<<<<

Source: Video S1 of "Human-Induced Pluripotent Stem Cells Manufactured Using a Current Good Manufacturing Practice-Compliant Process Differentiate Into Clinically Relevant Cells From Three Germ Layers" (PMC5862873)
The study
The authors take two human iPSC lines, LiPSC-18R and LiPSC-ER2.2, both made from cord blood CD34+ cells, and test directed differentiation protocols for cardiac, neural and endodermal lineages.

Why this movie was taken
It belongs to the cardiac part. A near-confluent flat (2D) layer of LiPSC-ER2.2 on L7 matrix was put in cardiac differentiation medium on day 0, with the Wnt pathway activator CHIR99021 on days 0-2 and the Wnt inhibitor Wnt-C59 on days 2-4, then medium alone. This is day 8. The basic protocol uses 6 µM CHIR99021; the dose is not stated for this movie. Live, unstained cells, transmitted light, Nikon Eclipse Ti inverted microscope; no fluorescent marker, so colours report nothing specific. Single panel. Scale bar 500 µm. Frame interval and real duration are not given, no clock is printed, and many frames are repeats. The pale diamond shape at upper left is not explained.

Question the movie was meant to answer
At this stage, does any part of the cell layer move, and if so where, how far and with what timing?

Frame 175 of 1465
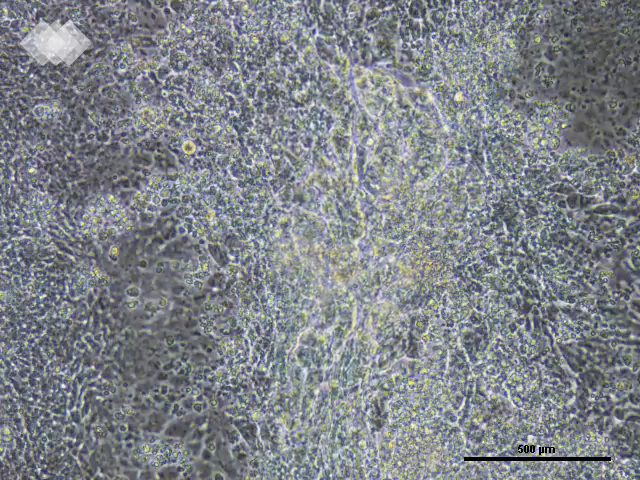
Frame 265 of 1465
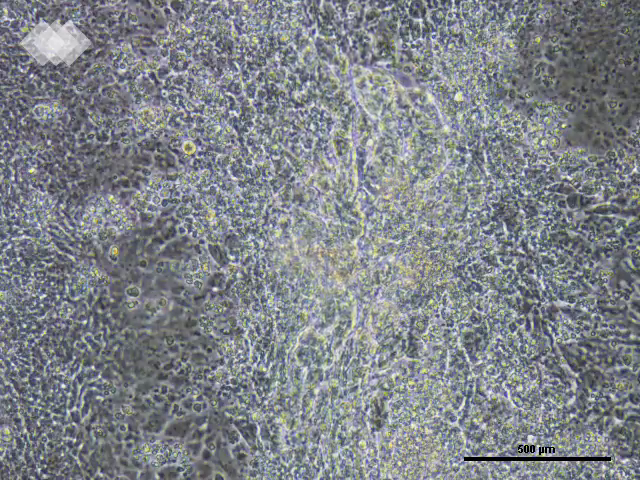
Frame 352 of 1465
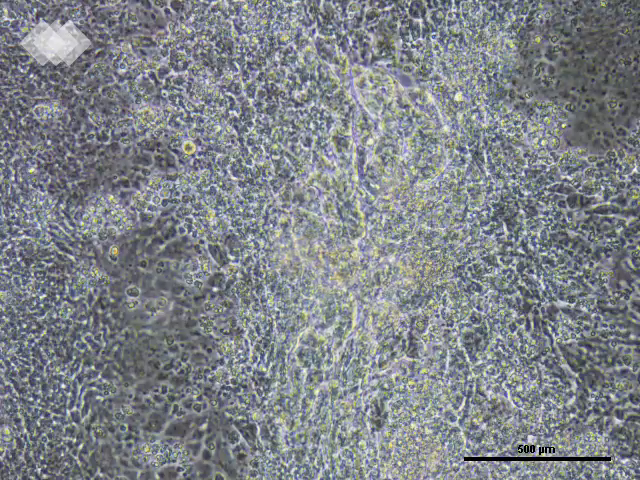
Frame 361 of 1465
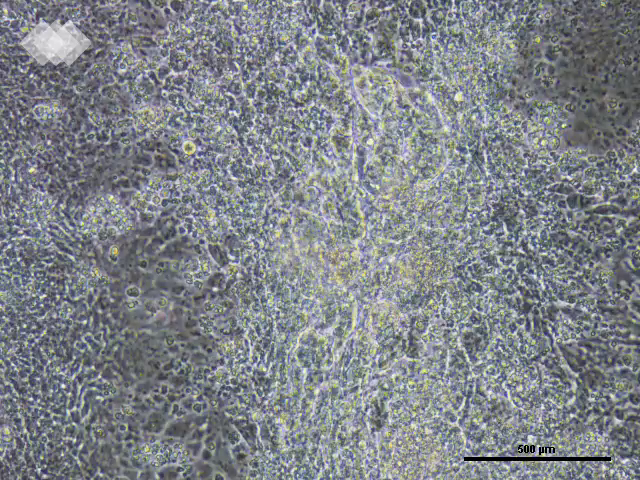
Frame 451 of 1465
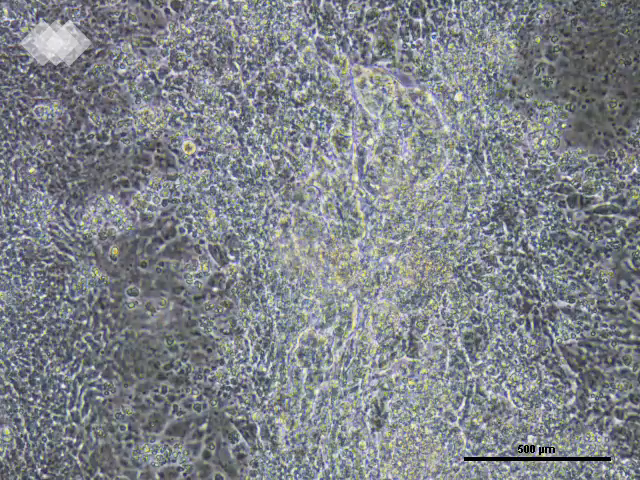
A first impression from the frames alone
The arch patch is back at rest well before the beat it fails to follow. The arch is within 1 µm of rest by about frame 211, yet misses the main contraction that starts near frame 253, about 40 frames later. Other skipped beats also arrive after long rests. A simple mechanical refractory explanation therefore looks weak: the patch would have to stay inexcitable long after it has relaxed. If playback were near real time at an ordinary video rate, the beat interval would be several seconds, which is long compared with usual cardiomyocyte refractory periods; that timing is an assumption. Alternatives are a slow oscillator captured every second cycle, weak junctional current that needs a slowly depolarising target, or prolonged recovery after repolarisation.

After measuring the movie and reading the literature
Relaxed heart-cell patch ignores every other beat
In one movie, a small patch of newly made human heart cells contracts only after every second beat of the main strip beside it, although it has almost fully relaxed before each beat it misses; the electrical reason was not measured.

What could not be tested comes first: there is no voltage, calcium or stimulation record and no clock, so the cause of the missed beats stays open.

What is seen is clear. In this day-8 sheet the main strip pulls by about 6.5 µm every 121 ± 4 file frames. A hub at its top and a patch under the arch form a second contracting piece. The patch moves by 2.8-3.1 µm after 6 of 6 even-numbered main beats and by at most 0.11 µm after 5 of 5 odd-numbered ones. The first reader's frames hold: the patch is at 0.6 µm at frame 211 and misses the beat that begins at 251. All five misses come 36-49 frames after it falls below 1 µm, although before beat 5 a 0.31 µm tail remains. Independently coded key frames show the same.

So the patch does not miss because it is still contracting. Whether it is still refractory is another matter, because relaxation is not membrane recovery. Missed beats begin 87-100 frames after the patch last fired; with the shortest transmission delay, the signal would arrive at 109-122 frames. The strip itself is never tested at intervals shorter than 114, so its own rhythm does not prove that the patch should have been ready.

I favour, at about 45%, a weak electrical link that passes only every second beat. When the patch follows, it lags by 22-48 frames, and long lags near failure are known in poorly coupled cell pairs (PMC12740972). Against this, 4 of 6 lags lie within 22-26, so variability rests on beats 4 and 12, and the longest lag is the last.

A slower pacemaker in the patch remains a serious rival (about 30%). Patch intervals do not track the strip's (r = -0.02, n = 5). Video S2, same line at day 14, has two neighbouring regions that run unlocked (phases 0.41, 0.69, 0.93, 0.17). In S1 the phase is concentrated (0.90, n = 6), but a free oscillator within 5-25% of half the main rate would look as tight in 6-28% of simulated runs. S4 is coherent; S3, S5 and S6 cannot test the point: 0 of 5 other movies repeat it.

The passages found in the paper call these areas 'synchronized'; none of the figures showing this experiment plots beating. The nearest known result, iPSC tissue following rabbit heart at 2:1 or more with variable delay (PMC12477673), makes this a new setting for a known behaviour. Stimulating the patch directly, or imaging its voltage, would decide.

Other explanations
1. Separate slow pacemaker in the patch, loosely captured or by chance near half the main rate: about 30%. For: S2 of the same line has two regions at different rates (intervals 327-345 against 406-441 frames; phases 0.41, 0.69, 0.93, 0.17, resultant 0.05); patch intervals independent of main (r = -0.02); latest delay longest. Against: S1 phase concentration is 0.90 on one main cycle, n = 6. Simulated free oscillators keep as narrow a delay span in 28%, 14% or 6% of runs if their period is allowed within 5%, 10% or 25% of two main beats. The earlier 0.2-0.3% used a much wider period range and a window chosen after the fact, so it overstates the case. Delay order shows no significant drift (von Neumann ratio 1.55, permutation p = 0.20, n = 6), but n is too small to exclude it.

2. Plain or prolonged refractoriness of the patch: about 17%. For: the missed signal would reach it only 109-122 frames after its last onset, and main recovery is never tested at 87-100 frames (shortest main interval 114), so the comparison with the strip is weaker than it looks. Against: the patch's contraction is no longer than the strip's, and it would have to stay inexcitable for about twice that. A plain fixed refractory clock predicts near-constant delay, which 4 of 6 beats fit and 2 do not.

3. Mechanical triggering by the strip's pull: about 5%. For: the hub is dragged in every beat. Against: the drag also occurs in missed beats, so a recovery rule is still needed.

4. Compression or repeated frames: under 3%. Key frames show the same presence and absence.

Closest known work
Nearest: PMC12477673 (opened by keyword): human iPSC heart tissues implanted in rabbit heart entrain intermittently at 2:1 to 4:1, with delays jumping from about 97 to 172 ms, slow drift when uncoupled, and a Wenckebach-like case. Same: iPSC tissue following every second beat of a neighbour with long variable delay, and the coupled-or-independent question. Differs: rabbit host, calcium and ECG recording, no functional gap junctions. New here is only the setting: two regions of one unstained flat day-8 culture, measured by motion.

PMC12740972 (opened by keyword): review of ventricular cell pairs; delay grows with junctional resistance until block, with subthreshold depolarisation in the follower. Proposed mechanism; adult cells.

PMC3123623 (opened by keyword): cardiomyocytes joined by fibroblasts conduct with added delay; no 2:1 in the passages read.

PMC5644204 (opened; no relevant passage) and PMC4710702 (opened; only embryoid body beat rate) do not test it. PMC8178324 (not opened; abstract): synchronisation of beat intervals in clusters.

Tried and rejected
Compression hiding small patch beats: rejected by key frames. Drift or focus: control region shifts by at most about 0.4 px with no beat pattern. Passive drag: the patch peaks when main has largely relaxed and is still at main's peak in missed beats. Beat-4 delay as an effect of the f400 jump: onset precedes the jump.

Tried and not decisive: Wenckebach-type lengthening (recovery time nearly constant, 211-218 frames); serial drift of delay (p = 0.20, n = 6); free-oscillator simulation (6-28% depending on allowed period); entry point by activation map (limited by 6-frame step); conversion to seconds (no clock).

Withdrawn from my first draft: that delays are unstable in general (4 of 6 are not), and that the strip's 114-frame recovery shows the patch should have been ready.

>>>>

WORK TO COMPLETE >> Search the entries for the word "LiPSC" and gather every line where it appears.

THE COMPLETED TASK >>
The authors take two human iPSC lines, LiPSC-18R and LiPSC-ER2.2, both made from cord blood CD34+ cells, and test directed differentiation protocols for cardiac, neural and endodermal lineages.
It belongs to the cardiac part. A near-confluent flat (2D) layer of LiPSC-ER2.2 on L7 matrix was put in cardiac differentiation medium on day 0, with the Wnt pathway activator CHIR99021 on days 0-2 and the Wnt inhibitor Wnt-C59 on days 2-4, then medium alone. This is day 8. The basic protocol uses 6 µM CHIR99021; the dose is not stated for this movie. Live, unstained cells, transmitted light, Nikon Eclipse Ti inverted microscope; no fluorescent marker, so colours report nothing specific. Single panel. Scale bar 500 µm. Frame interval and real duration are not given, no clock is printed, and many frames are repeats. The pale diamond shape at upper left is not explained.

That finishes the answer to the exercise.